VMware Cloud on AWS: Network Security
Understanding the network security model of an SDDC is a critical part of designing and managing a VMware Cloud on AWS solution. While this model isn’t extremely complicated, there are a few concepts which may be unfamiliar to individuals who are only accustomed to managing traditional hardware firewalls.
The following sections are designed to provide the fundamental knowledge required to successfully design and deploy a network security policy for an SDDC.
The Network Security Model
Network security within an SDDC is enforced by 2 types of firewalls: the NSX gateway firewall and the NSX distributed firewall (DFW).
These firewalls are designed to address network security policy enforcement in 2 different ways, with the gateway firewalls enforcing policy at the network border and DFW enforcing policy within the compute network of the SDDC. Keep the following points in mind with the NSX firewalls:
- As with most firewalls, NSX firewall rules are evaluated top-to-bottom with the first matching rule being applied to a new connection.

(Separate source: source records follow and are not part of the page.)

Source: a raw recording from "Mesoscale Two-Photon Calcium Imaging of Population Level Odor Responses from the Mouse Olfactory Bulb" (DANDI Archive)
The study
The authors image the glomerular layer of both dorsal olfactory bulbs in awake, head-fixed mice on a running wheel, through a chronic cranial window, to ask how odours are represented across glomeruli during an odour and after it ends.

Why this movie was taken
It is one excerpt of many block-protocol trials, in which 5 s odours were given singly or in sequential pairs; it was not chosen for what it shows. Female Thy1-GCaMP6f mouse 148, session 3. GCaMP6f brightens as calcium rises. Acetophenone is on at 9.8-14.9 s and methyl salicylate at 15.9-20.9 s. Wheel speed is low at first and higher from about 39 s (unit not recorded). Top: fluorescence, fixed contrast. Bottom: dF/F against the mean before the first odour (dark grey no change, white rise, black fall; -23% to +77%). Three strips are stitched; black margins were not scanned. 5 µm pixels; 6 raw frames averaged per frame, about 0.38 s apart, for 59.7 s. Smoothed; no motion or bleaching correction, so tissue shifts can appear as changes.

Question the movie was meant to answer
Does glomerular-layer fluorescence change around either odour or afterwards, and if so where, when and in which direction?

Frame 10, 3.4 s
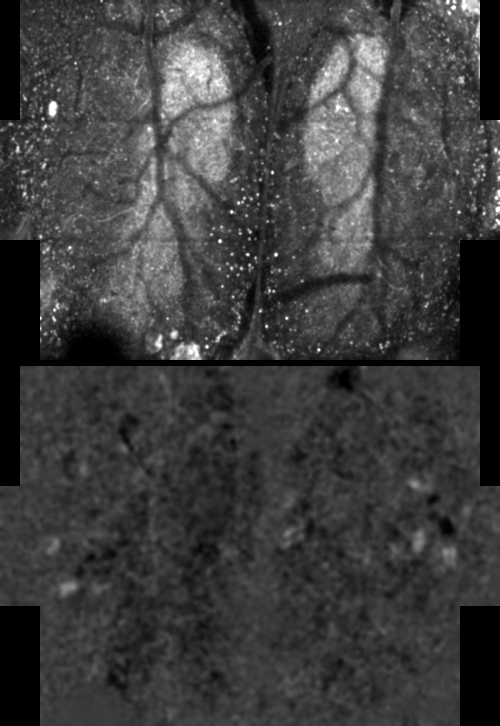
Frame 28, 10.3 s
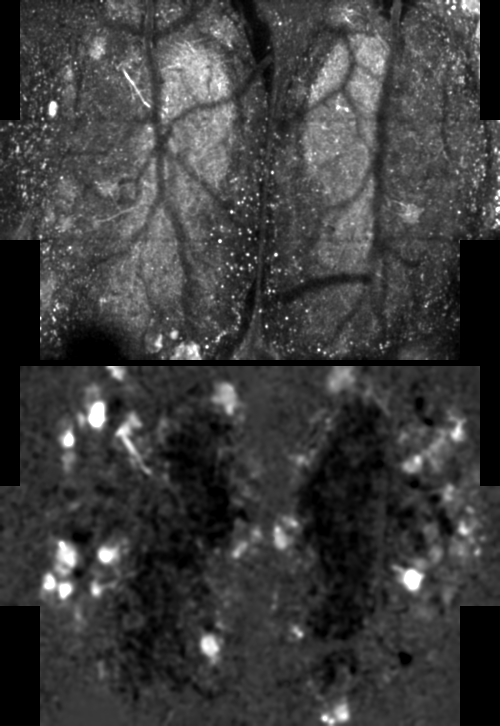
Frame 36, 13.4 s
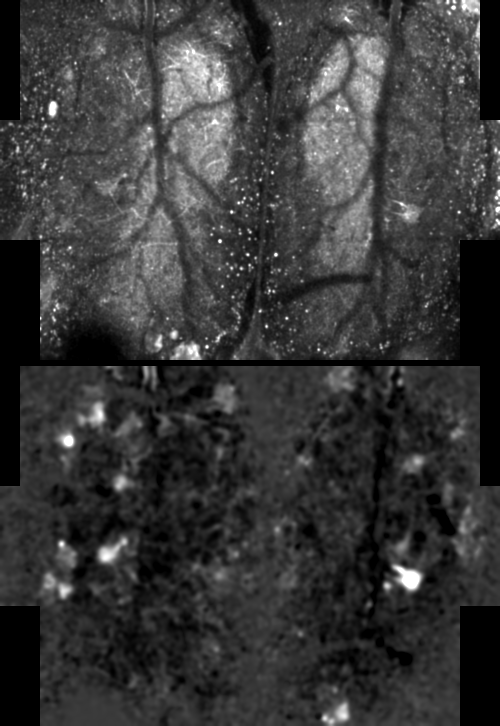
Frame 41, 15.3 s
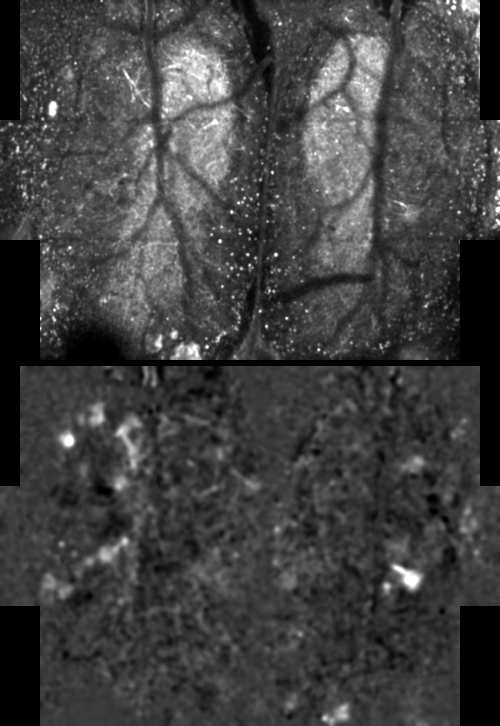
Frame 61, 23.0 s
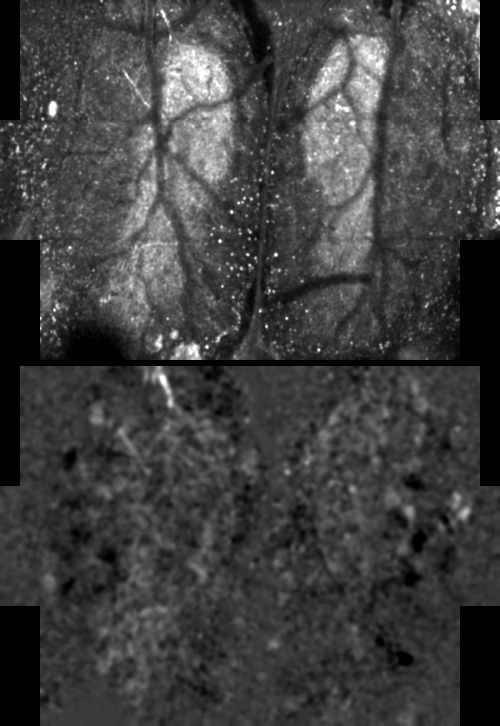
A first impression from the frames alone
Large, fast, reversible fall of the medial neuropil during acetophenone in both bulbs. Frames: both medial neuropil fields are near baseline at 10.0 s, about 14% below at 10.3 s, stay below through the odour, and are back at baseline at 15.3 s. Midline puncta hold still at onset, so displacement explains the first step poorly. The fall fills the medial territory rather than tracing edges. Inference: odour removes ongoing calcium from a dense dendritic field, through interneuron inhibition or reduced sensory drive. Methyl salicylate gives only about a third of this, so the effect depends on the odour or on its order.

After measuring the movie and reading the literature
Acetophenone dims medial tissue in both bulbs
In one trial of one mouse, the bright medial tissue of both olfactory bulbs dimmed by about 12% while acetophenone was on and recovered at once, and it dimmed less, without clear recovery on one side, in the only other acetophenone trial available; less ongoing activity in output-cell branches is the likely but untested cause.

Three tests the interpretation needs could not be run: blank air, reversed odour order, and a depth series or calcium-independent channel. What follows is a confirmed observation with an inferred cause.

In the bright medial tissue of both bulbs, fluorescence goes from -2.0 and -3.8% (left, right) at 9.95 s to -11.5 and -14.7% at 10.33 s, averages about -12% during acetophenone, and is at baseline by 15.31 s. With vessels excluded it is unchanged, and 125 of 130 tiles fall by more than 5%. Single-frame jumps nearly as large occur elsewhere, but no window of the same length outside the odours averages below -1.6%. Lateral and midline tissue change little on average, though some tissue just lateral to the masks falls by 7-11%.

Artefacts explain part at most. Tissue moves sideways by 0.05 pixel or less at onset; the visible shift comes after 27 s. Fine structure dims with the mean, but its match to baseline drops somewhat at onset, and fluctuations before the odour and an overshoot after it are shared with other tissue. A small axial or breathing-related component is therefore possible. Over large vessels a slower, deeper fall (-23.5% at 13 s, dipping again at 18.4 s) suggests a rise in blood volume; it is too slow to make the neuropil step. Frame averaging limits the timing to about 0.38 s but cannot make the plateau.

The repeat is weaker. In 1 of 1 other acetophenone movie, same mouse, both fields fall by only 3-4% (5-7% at first); 28 of 55 and 12 of 52 tiles pass -5%, and the right field does not recover at offset. In 0 of 4 movies of other mice and odours is there a comparable fall, but mouse and odour differ together. Methyl salicylate gives about a third here, partly shared with lateral tissue, and always came second, so odour and order are confounded.

The likeliest cause is reduced ongoing calcium in mitral/tufted dendrites, about 70%. The external plexiform layer is inferred from texture and the flat plane. Inhibition and reduced glutamate drive cannot be told apart; published work supports either.

The source paper reports suppression and rebound in glomerular regions; I found no account of this medial field in the passages read, and figures could not be seen. The nearest paper, PMC8275716, already shows odour-evoked decreases of pooled mitral/tufted calcium in awake mice. What remains possibly new is the fast, bilateral, territory-wide shape, clear in one trial.

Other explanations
1. Reduced sensory or glutamate drive rather than interneuron inhibition: both fit and neither was tested; I split them about equally. PMC8059884 found suppressive calcium nearly always with reduced glutamate and no evidence of widespread inhibition around excited glomeruli; PMC11908152 finds suppression growing with excitation.
2. Blood volume, about 12% as main cause, likely as an addition. For: over large vessels the fall reaches -23.5% at 13 s, recovers slowly, and dips again at 18.4 s. Against: with vessels excluded the fall is unchanged (-12.4, -12.2%), and neuropil steps down and up within a frame while vessels are still at -7.4%. Dilation not shown: widths disagreed between segments.
3. Axial movement or breathing-related shift, about 13%. For: shared pre-odour fluctuations and overshoot, drop in pattern correlation. Against: the pattern is kept about as well as in later quiet frames (R 0.917 v 0.917, L slightly worse 0.906 v 0.931), and lateral and midline means hold.
4. Valve or flow effect, about 5%. Against: 0 of 4 movies from other mice show it, but mouse and odour differ too.

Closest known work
Nearest: PMC8275716 (opened at passages): photometry of GCaMP6s mitral/tufted cells in awake mice; odours often lower pooled calcium with spike rate, and decreases outnumbered increases. Same sign in a pooled signal; no spatial map. Left as possibly new: the shape, a fast, bilateral, territory-wide fall outside glomeruli, seen clearly in one trial.
PMC13066794 (opened, source): same data; odour-time suppression and rebound of glomerular ROIs, not of the medial field.
PMC8059884 (opened at passages): suppressive calcium with reduced glutamate; weak suppressive glutamate signals on external plexiform lateral dendrites; no evidence of widespread surround inhibition. Differs in sensor and in having no broad fall.
PMC11908152 (opened at passages): awake mitral/tufted glomeruli, suppression grows with excitation; glomeruli only.
PMC3610170 (opened at passages): reduced spread along lateral dendrites in awake mice; not a fall below baseline across a field.
PMC13116878 (opened at passages): basal glomerular calcium in awake mice that could allow graded decreases; no such event shown.

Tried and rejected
Lateral shift: 0.05 px or less at onset. Display scaling or clipping: the linearised top panel and the dF/F panel agree within about 1%. Vessels making the fall: excluded, fall unchanged. Bleaching: signal returns at 15.3 s. Frame averaging and excerpting: six raw frames per frame limit timing to about 0.38 s and could hide sniff-rate detail, but cannot create a 4.6 s plateau; smoothing (0.9 px) and strip stitching cannot either, as it spans all strips; the single-trial excerpt can exaggerate size, as the weaker repeat suggests. Single-plane sampling can turn a small depth change into brightness, only partly excluded. Vessel width: inconsistent, not used. Frame-to-frame fluctuation falls during odour 1 (4.1 to 2.5 L) but also later and in control tissue, so it is no evidence of silenced activity. Glomerular rise leading the fall by a frame: mask includes a spontaneously bright dendrite, not claimed. Running: wheel nearly still until about 39 s (metadata).

- Firewall policy is applied bidirectionally. In other words, new network connections will be evaluated against the ruleset both ingress to the SDDC and egress from the SDDC.
- The firewalls are stateful. This means that if a request is permitted through the firewall policy, then the response is automatically permitted through.
- NSX uses group and service definitions as part of firewall rule creation.
Network security within an SDDC is configured from the Network & Security tab of the SDDC view from within the VMC console. The following sections will provide more details on the concepts used within each of the firewalls.
A service definition may be thought of as collections of 1 or more protocols (IP, ICMP, UDP, TCP, etc…) along with their associated ports. Although many of the standard service definitions have been pre-created within the SDDC, it is sometimes necessary or convenient to create custom definitions.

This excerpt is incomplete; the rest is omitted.